Management Mobilisateur

Management Mobilisateur avec Michel Perry, ancien directeur d'Alsatel, cabinet de conseil en management, membre du CESA.

Les 7 axes d’un management motivationnel

 

La passion : quel temps je consacre chaque jour à transmettre ma passion (pour mon entreprise, nos produits, mon équipe…) à mes collaborateurs ?

Il est capital de savoir communiquer ce qu’on aime, « à manager sans passion, managés sans motivation ».

Capacité à communiquer, à faire partager mon idéal de façon positive, à transférer l’énergie.

J’ai du charisme quand j’incarne, je personnalise, je diffuse les valeurs de l’entreprise, ses ambitions, le projet commun.

 

La relation positive, qui permet une mise en énergie de l’équipe.

Il convient alors d’évoquer d’abord  « ce qui va bien » et de ne pas commencer par énumérer les dysfonctionnements et axes d’amélioration (relation négative !)

Démarche en 3 temps : parler d’abord de ce qui va bien puis de ce qui peut s’améliorer et enfin de ce qu’il convient de supprimer.

3 erreurs courantes constatées comme « transmettre l’angoisse » (fais attention !) l’emploi des « ne…pas » alors que le cerveau ne prend pas en compte la formulation négative (il « comprend » donc l’inverse !), l’absence de consignes qui aboutit à une absence de progrès.

3 étapes à respecter : renforcer la confiance (« c’est bien ! »), dire ce que l’on veut (« tiens bien ton verre ! »), proposer le comment (« droit »).

Il est également capital de respecter le collaborateur pour ce qu’il est, fait et veut devenir.

Je lui dis bonjour, je lui parle volontiers, je sais l’écouter, je lui dis quand son travail ne me convient pas.

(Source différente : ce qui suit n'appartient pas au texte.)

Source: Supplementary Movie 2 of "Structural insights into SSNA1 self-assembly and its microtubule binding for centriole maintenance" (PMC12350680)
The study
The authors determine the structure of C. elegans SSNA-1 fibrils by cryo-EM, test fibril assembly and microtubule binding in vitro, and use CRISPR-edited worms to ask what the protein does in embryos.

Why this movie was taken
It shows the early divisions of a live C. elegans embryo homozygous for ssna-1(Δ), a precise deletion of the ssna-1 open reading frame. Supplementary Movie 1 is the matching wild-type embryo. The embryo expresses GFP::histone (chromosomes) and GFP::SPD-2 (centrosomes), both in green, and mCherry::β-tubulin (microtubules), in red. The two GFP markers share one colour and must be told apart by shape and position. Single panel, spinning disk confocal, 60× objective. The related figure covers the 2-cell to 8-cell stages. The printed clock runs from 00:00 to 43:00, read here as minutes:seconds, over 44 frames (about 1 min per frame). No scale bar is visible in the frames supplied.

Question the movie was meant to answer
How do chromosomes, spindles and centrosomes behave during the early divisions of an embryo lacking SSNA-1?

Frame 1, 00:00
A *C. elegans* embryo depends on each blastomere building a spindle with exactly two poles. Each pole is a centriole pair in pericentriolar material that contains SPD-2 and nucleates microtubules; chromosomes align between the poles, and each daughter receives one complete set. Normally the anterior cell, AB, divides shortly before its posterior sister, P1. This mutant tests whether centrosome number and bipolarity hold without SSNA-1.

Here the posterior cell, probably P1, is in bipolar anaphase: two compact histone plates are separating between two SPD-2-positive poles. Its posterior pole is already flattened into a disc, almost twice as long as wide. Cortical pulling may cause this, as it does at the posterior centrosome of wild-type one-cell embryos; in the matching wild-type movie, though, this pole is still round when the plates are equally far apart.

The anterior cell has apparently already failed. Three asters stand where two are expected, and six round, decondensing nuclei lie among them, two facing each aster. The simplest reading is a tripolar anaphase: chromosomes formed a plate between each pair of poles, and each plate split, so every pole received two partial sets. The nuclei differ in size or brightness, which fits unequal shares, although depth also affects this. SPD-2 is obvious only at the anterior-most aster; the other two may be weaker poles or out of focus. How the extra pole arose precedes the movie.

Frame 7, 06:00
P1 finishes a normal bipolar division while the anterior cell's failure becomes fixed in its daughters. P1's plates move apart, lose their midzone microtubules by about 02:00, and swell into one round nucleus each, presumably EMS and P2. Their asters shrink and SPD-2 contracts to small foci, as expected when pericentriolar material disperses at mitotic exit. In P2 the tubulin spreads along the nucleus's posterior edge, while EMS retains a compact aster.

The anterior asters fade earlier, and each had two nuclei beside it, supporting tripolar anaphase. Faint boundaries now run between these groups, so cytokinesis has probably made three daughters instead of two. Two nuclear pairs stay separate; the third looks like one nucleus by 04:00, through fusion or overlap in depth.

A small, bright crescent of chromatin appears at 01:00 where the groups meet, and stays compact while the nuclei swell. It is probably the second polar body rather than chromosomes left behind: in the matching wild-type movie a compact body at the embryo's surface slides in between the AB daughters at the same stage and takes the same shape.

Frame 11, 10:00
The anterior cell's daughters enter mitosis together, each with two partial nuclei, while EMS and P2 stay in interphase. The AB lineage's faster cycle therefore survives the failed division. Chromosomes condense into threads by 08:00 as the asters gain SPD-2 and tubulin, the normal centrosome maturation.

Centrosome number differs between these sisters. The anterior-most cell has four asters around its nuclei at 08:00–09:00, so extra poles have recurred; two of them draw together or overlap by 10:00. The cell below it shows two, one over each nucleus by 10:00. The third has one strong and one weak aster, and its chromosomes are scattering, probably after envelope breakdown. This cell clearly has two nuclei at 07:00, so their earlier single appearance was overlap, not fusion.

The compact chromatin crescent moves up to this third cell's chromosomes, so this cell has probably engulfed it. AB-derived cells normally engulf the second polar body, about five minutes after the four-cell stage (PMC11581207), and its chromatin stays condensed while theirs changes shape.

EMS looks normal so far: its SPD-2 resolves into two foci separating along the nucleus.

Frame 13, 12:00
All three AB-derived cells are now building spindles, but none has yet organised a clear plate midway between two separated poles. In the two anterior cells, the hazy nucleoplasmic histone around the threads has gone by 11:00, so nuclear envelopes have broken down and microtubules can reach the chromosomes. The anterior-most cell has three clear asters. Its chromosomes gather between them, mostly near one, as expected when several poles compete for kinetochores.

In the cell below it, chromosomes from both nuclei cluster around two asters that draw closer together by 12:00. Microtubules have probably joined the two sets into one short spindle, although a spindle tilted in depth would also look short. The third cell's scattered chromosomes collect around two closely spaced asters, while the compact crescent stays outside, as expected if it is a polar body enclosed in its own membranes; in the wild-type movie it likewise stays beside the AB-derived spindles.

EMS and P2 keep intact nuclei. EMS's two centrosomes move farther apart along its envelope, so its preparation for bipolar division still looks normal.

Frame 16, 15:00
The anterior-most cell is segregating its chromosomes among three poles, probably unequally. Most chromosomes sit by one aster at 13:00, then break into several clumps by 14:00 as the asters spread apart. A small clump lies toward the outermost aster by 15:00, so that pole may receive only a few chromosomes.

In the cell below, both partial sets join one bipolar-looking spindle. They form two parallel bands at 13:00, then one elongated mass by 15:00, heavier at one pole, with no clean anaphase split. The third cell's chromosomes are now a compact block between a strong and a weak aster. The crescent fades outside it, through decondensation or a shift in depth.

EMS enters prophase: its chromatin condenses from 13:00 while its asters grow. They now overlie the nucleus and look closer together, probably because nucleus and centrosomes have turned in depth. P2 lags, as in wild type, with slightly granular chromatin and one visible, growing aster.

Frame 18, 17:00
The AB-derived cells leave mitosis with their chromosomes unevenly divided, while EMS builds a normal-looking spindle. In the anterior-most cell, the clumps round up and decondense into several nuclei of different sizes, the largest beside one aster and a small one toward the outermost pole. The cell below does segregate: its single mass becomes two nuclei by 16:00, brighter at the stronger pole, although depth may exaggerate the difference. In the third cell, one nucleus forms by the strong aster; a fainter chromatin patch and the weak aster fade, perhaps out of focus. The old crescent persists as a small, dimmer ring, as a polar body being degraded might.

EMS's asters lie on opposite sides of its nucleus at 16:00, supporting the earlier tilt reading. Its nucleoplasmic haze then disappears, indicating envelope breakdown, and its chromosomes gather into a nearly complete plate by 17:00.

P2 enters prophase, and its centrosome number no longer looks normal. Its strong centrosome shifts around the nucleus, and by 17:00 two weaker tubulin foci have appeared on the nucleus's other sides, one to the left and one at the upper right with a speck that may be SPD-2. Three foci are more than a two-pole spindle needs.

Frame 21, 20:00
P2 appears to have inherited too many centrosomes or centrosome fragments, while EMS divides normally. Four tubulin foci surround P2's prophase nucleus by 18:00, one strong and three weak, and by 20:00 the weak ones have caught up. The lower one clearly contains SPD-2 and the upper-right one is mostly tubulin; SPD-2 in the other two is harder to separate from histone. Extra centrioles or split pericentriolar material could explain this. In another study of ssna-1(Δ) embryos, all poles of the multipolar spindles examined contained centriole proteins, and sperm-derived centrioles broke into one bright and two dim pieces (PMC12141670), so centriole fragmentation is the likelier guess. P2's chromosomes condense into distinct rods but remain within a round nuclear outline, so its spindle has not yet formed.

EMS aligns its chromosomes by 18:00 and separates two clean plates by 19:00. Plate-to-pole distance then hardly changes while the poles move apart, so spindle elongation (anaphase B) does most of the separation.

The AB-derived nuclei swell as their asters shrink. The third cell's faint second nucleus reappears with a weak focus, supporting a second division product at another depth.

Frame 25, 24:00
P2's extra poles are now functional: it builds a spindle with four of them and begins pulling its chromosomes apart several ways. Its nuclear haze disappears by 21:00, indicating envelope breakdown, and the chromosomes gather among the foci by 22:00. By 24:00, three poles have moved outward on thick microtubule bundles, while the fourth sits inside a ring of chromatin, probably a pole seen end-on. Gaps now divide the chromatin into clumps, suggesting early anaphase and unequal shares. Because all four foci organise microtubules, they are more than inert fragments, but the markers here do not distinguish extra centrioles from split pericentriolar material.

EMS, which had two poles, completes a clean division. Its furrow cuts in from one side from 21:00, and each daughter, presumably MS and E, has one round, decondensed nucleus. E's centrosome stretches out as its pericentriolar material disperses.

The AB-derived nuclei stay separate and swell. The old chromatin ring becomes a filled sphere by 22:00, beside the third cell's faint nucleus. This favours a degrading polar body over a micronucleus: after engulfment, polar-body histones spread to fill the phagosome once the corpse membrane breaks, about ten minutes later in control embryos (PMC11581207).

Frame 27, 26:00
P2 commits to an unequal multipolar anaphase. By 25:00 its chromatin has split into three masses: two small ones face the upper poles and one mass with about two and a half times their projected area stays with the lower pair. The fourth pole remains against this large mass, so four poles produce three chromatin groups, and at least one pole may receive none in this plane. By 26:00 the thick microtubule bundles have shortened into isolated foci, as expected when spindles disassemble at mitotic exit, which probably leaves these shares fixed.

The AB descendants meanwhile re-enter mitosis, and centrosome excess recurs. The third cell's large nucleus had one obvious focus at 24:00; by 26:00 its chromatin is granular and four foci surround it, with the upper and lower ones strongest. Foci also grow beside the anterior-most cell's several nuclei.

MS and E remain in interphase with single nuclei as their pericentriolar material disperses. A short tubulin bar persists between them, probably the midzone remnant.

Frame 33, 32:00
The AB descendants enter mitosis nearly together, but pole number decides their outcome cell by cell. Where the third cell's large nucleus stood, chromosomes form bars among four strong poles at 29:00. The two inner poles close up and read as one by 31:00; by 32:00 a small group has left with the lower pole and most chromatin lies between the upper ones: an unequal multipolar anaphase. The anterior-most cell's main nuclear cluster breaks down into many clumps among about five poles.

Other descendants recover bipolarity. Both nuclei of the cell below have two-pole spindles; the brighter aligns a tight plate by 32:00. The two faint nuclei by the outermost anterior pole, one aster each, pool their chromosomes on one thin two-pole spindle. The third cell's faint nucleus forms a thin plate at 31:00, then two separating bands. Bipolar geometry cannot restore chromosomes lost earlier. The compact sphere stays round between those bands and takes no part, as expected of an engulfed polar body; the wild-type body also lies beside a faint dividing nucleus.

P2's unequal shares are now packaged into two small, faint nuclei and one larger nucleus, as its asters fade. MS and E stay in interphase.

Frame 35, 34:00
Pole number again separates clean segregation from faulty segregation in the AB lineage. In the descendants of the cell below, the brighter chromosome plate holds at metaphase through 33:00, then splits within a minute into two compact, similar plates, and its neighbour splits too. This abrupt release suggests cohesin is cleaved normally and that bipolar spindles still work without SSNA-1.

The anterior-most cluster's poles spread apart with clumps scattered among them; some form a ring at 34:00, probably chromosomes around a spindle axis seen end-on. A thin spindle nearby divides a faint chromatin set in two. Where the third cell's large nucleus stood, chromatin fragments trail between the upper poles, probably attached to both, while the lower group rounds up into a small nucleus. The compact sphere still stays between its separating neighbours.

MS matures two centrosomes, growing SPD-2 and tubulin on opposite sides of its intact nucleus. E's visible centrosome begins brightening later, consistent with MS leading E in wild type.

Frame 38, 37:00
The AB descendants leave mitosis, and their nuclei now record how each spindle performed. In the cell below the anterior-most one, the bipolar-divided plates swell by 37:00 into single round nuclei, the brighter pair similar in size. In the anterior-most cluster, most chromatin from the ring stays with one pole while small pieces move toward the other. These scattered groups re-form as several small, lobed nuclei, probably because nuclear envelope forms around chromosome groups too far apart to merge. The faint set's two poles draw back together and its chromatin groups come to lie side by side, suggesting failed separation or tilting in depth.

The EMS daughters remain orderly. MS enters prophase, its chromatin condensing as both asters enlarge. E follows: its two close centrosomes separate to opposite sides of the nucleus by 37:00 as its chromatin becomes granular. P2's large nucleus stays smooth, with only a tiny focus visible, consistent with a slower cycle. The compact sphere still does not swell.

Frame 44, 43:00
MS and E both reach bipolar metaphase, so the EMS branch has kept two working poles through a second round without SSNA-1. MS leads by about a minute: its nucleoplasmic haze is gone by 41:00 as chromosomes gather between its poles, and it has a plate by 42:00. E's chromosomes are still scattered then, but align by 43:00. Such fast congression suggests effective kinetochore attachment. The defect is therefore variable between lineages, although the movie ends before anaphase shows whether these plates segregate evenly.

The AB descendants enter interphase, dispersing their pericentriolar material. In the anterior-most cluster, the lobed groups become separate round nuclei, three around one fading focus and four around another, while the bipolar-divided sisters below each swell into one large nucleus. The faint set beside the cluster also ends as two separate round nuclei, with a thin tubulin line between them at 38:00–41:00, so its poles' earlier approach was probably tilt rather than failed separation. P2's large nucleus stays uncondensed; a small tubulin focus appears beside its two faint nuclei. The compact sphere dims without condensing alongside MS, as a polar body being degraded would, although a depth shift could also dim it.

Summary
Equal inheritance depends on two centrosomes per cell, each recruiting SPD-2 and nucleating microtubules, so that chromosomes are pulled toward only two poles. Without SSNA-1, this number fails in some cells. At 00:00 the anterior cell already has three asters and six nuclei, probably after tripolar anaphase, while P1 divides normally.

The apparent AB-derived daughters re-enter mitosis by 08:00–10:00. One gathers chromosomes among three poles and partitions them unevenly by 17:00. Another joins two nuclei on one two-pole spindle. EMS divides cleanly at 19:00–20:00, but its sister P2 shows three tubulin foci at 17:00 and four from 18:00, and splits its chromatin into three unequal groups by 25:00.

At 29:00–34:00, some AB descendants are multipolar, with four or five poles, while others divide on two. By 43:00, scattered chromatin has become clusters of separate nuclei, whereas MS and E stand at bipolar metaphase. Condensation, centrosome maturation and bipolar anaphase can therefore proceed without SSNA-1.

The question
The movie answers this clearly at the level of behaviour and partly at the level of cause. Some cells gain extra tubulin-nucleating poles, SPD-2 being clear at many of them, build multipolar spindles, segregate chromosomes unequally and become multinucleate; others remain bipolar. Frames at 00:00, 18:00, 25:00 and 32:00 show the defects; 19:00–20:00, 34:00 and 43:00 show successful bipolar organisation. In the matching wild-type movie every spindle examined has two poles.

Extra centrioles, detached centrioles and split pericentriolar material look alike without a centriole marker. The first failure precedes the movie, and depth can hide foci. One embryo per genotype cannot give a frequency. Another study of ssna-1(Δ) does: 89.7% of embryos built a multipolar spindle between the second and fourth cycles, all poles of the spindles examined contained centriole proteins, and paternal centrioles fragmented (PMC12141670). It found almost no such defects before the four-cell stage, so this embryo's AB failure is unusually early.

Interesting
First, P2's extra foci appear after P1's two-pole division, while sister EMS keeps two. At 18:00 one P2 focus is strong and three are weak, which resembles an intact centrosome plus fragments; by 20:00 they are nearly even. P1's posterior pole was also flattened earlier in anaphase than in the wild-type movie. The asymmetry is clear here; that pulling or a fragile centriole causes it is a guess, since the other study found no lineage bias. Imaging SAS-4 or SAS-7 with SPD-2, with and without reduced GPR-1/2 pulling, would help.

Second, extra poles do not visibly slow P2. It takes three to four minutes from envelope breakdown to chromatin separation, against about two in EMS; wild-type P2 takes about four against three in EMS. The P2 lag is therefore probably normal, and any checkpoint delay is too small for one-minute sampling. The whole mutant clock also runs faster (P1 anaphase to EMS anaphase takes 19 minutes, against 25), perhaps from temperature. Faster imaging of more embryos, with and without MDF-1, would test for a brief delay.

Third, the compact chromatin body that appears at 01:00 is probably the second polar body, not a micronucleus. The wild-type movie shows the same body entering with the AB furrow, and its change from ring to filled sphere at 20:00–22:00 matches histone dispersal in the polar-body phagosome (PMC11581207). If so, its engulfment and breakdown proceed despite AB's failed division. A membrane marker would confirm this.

La reconnaissance des compétences est fondamentale (nécessité de valorisation) ainsi que celle de son travail et de ses qualités. (cf cercle vertueux slide 22).

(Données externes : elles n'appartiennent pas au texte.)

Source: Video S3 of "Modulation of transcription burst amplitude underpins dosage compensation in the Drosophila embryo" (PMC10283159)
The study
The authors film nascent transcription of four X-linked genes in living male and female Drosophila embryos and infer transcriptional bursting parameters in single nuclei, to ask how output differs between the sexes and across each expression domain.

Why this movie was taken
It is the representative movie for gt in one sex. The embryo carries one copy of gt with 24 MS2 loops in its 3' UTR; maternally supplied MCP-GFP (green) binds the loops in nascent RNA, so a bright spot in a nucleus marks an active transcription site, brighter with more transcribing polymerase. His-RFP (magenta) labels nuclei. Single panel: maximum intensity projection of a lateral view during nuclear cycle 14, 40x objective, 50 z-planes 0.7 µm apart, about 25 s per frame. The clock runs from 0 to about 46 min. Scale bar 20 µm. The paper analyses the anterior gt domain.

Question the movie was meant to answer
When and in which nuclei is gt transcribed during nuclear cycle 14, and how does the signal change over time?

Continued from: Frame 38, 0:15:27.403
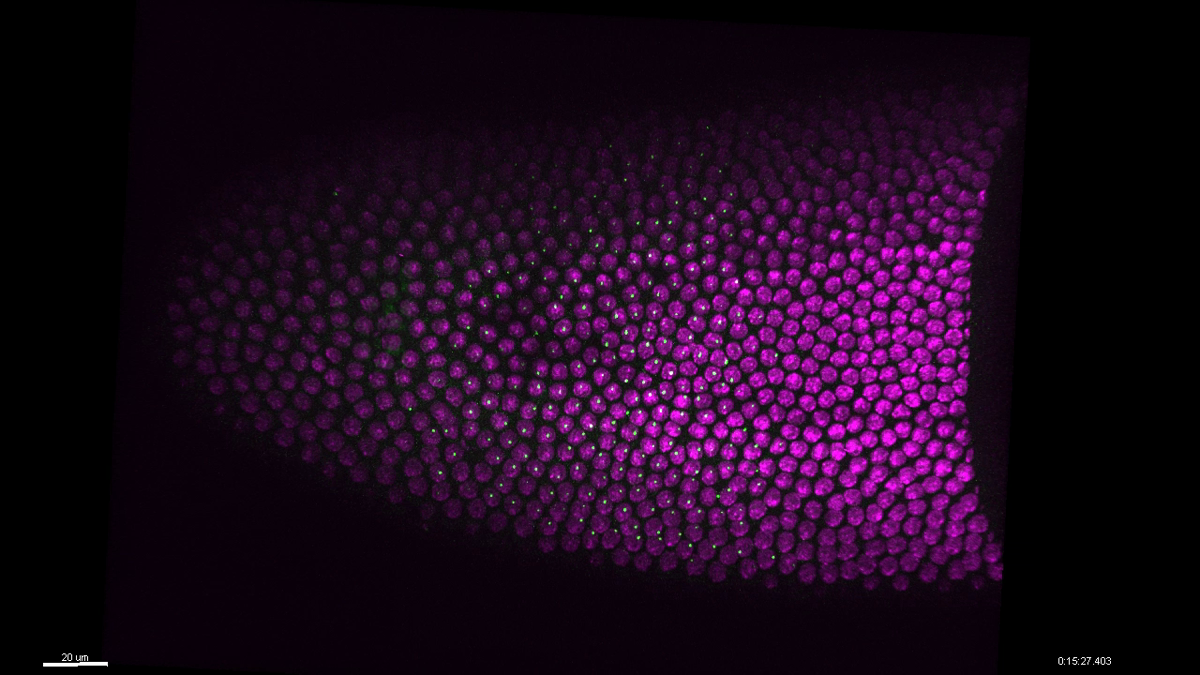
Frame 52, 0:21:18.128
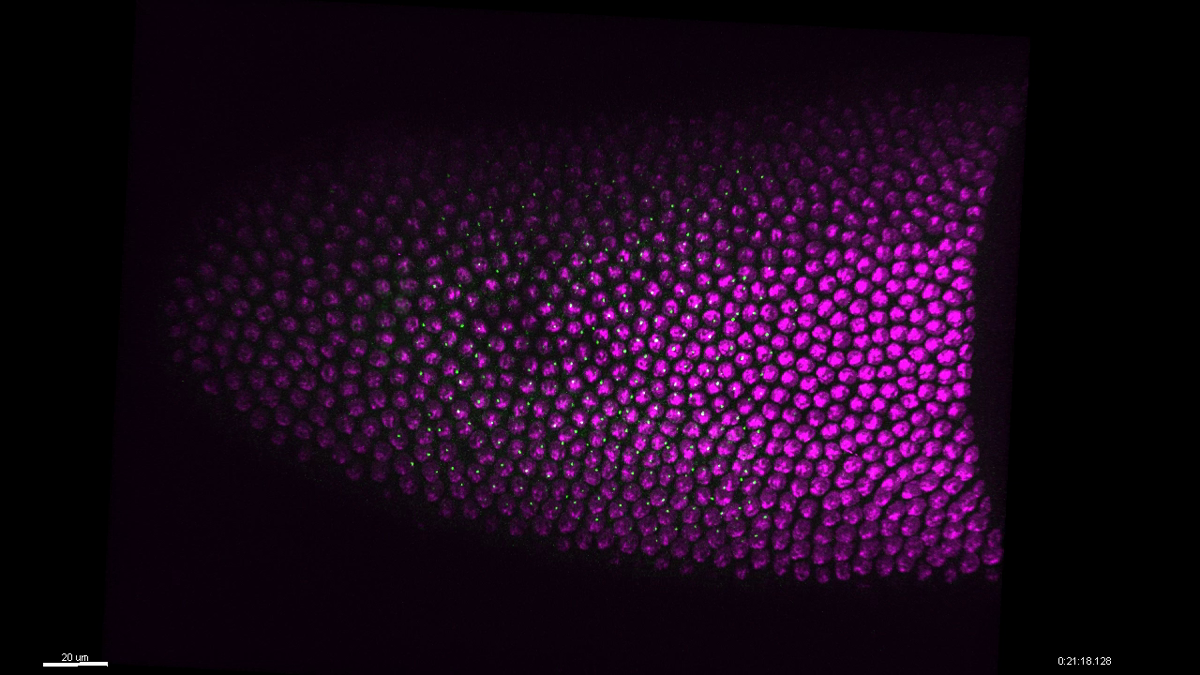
The embryo brings gt transcription to its fullest extent and holds it in a stable domain. The posterior part of the band keeps almost every spot, and its edge stays on the same row or so of nuclei, while the anterior margin fills in: clear MCP-GFP spots there rise from about 10 to 26, extending the active zone one or two rows toward the tip. These late nuclei left mitosis early, so something other than cell-cycle timing, perhaps slow relief of repression, delays them. Spots dim only modestly, by about a tenth to a fifth, with no loss of active nuclei. Steady activators, probably including Bicoid, could keep nuclei bursting while flanking repressors hold the edges.

A fine MCP-GFP grain also builds up between nuclei within the band and not outside it. It is probably released MS2-tagged mRNA accumulating in the cytoplasm; in other work MS2 labelling shows cytoplasmic mRNAs in this embryo [PMC8077512].

Meanwhile the nuclei remodel their chromatin. The even, grainy His-RFP texture gives way to dense bright patches beside dimmer regions. In other work, pericentromeric heterochromatin rich in HP1 clusters at about this stage [PMC8116211]; these patches probably reflect that. Nuclear profiles also narrow, consistent with early apical–basal elongation during cellularization, although no membrane marker shows the furrows.

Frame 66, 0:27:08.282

Le manager a pour rôle de partir du cercle vertueux pour le transformer en spirale gagnante.

 

La sécurisation, qui crée un espace de confiance

Fiches de poste, « règles du jeu » claires au niveau notamment du comportement (ex : respect des délais).

Distinguer faute et erreur : la faute résulte d’un non-respect des règles du jeu (mais le premier non-respect des règles du jeu est traité comme une erreur) mais également d’un non-respect du plan et d’une répétition d’erreurs (absence de résultats, mauvais résultat, mauvais geste).

Le manager se doit d’être factuel et le contrôle, qui s’avère nécessaire, construit la confiance.

 

La gestion

Actuellement, l’accès à l’information est direct, visuel, publié…alors qu’auparavant, nous avions uniquement recours à des documents de type « tableau de bord », tableau de suivi des résultats, affichages divers…

Il convient de faire des points réguliers, mensuels et hebdomadaires, avec ses collaborateurs, et il est préférable de s’intéresser au « comment ».

Par exemple, « comment as-tu agi concrètement pour réussir cette mission ? »

 

La formation

Le manager prend prétexte de chaque situation pour transmettre son savoir-faire.

Il utilise chaque difficulté comme un laboratoire pour progresser

 

La moralisation

Dans une entreprise, on partage une morale, des valeurs, un code de fautes, un code de sanctions.

2 types de rappel : le rappel « cool » (RC) et l’entretien d’inquiétude (EI)

Par exemple, « J’ai constaté que plusieurs éléments ne vont pas dans le fonctionnement de (…), dois-je m’inquiéter ? »

 

L’importance du projet ambitieux

En augmentant son niveau d’exigence, on influe directement sur l’énergie mobilisée, nécessité de trouver le « bon équilibre ».

Nouvelle définition du manager : le plaisir (le comment, la passion, l’énergie..) et l’excellence (le combien, l’exigence, la sanction, la morale…).

Mais on peut toujours augmenter son niveau d’exigence avec les risques que cela comporte (incidences sur les dimensions liées au plaisir).

Si on veut augmenter son niveau d’exigence, on doit donner de l’énergie dans la même proportion, c’est au manager d’assurer cet équilibre.